Have a question about this project? Sign up for a free GitHub account to open an issue and contact its maintainers and the community.

Sign up for GitHub

By clicking “Sign up for GitHub”, you agree to our terms of service and privacy statement. We’ll occasionally send you account related emails.
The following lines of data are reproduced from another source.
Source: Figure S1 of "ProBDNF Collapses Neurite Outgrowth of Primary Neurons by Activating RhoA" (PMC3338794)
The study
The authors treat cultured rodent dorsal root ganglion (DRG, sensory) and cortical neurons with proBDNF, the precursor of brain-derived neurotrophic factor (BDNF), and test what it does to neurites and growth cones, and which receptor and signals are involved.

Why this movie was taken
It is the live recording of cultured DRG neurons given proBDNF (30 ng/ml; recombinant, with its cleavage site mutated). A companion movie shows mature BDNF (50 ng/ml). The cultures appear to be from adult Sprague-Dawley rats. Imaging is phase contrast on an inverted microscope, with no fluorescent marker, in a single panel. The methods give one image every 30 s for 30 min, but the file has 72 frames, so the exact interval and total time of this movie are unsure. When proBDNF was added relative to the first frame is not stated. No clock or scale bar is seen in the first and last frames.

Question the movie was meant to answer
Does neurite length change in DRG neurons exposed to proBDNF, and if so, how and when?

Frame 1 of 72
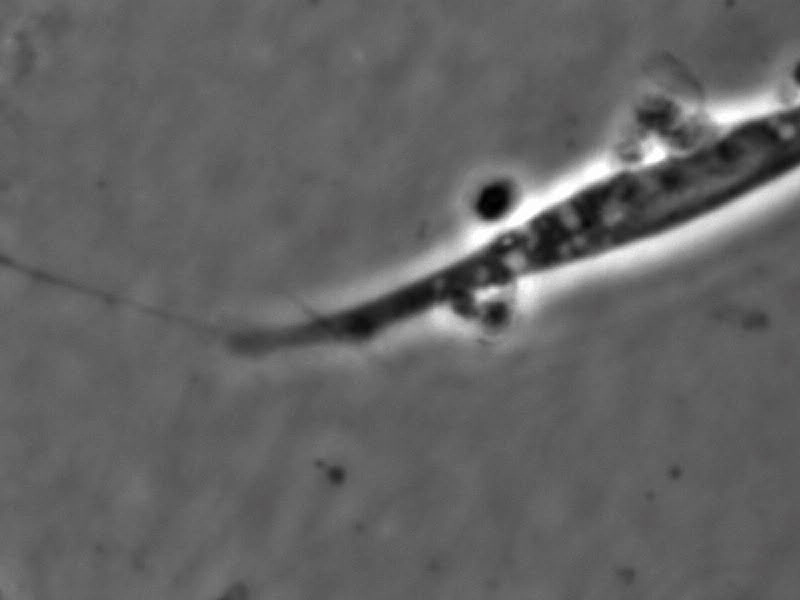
The cell is presented as a cultured sensory (DRG) neuron, and its neurite length reflects a balance. Microtubules support the shaft and actin drives advance at the tip, while actomyosin tension pulls back against adhesion to the substrate. In other neurons, mature BDNF generally favours growth through TrkB, whereas proBDNF binds p75NTR, often with sortilin, and can raise RhoA activity, which increases contractility and collapses growth cones. The cleavage-resistant proBDNF used here tests the precursor's own effect on that balance.

At this moment the cell is extended and attached. A thick, phase-dark, granular body, probably the soma or proximal process, carries pale vacuole-like inclusions and a strong halo that shows it stands tall off the substrate. It tapers to a blunt end, from which a very thin, nearly straight, faintly beaded fibre runs out of view, suggesting it is under tension. The fibre may be the distal neurite or a retraction fibre left by earlier withdrawal. No spread, fan-shaped growth cone is visible at the blunt end, and any true tip of the fibre lies outside the field. Phase contrast cannot prove identity, and a spindle-shaped Schwann cell could look similar. Because the time of addition is unknown, this is not necessarily an untreated baseline.

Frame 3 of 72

Already on GitHub? Sign in to your account

Jump to bottom

Issue with requests with invalid HTTP method #83

Open
kennymalac opened this issue Jul 29, 2018 · 5 comments
Open

Issue with requests with invalid HTTP method #83

kennymalac opened this issue Jul 29, 2018 · 5 comments

Comments

@kennymalac
Copy link

kennymalac commented Jul 29, 2018
edited
Loading

This was horrendous to debug!
I managed to destroy wookie's HTTP parsing: in my js, I had a for loop of XHR requests over and over that send error responses when trying to access a session that is either 1) nonexistent or 2) unavailable (locked)
At some point in this, the browser sends over an invalid HTTP request (i'm not entirely sure about this, it could be something else entirely) and wookie incorrectly handles the fast-http invalid-method condition. It's relevant that I'm using with-chunks :t
My traceback is:

  1: ((FLET "H0" :IN WOOKIE::READ-DATA) #<FAST-HTTP.ERROR:INVALID-METHOD {10050F4283}>)
  2: (SB-KERNEL::%SIGNAL #<FAST-HTTP.ERROR:INVALID-METHOD {10050F4283}>)
  3: (ERROR FAST-HTTP.ERROR:INVALID-METHOD)
  4: (FAST-HTTP.PARSER:PARSE-REQUEST #<unavailable argument> #<unavailable argument> #<unavailable argument> :START #<unavailable argument> :END #<unavailable argument>)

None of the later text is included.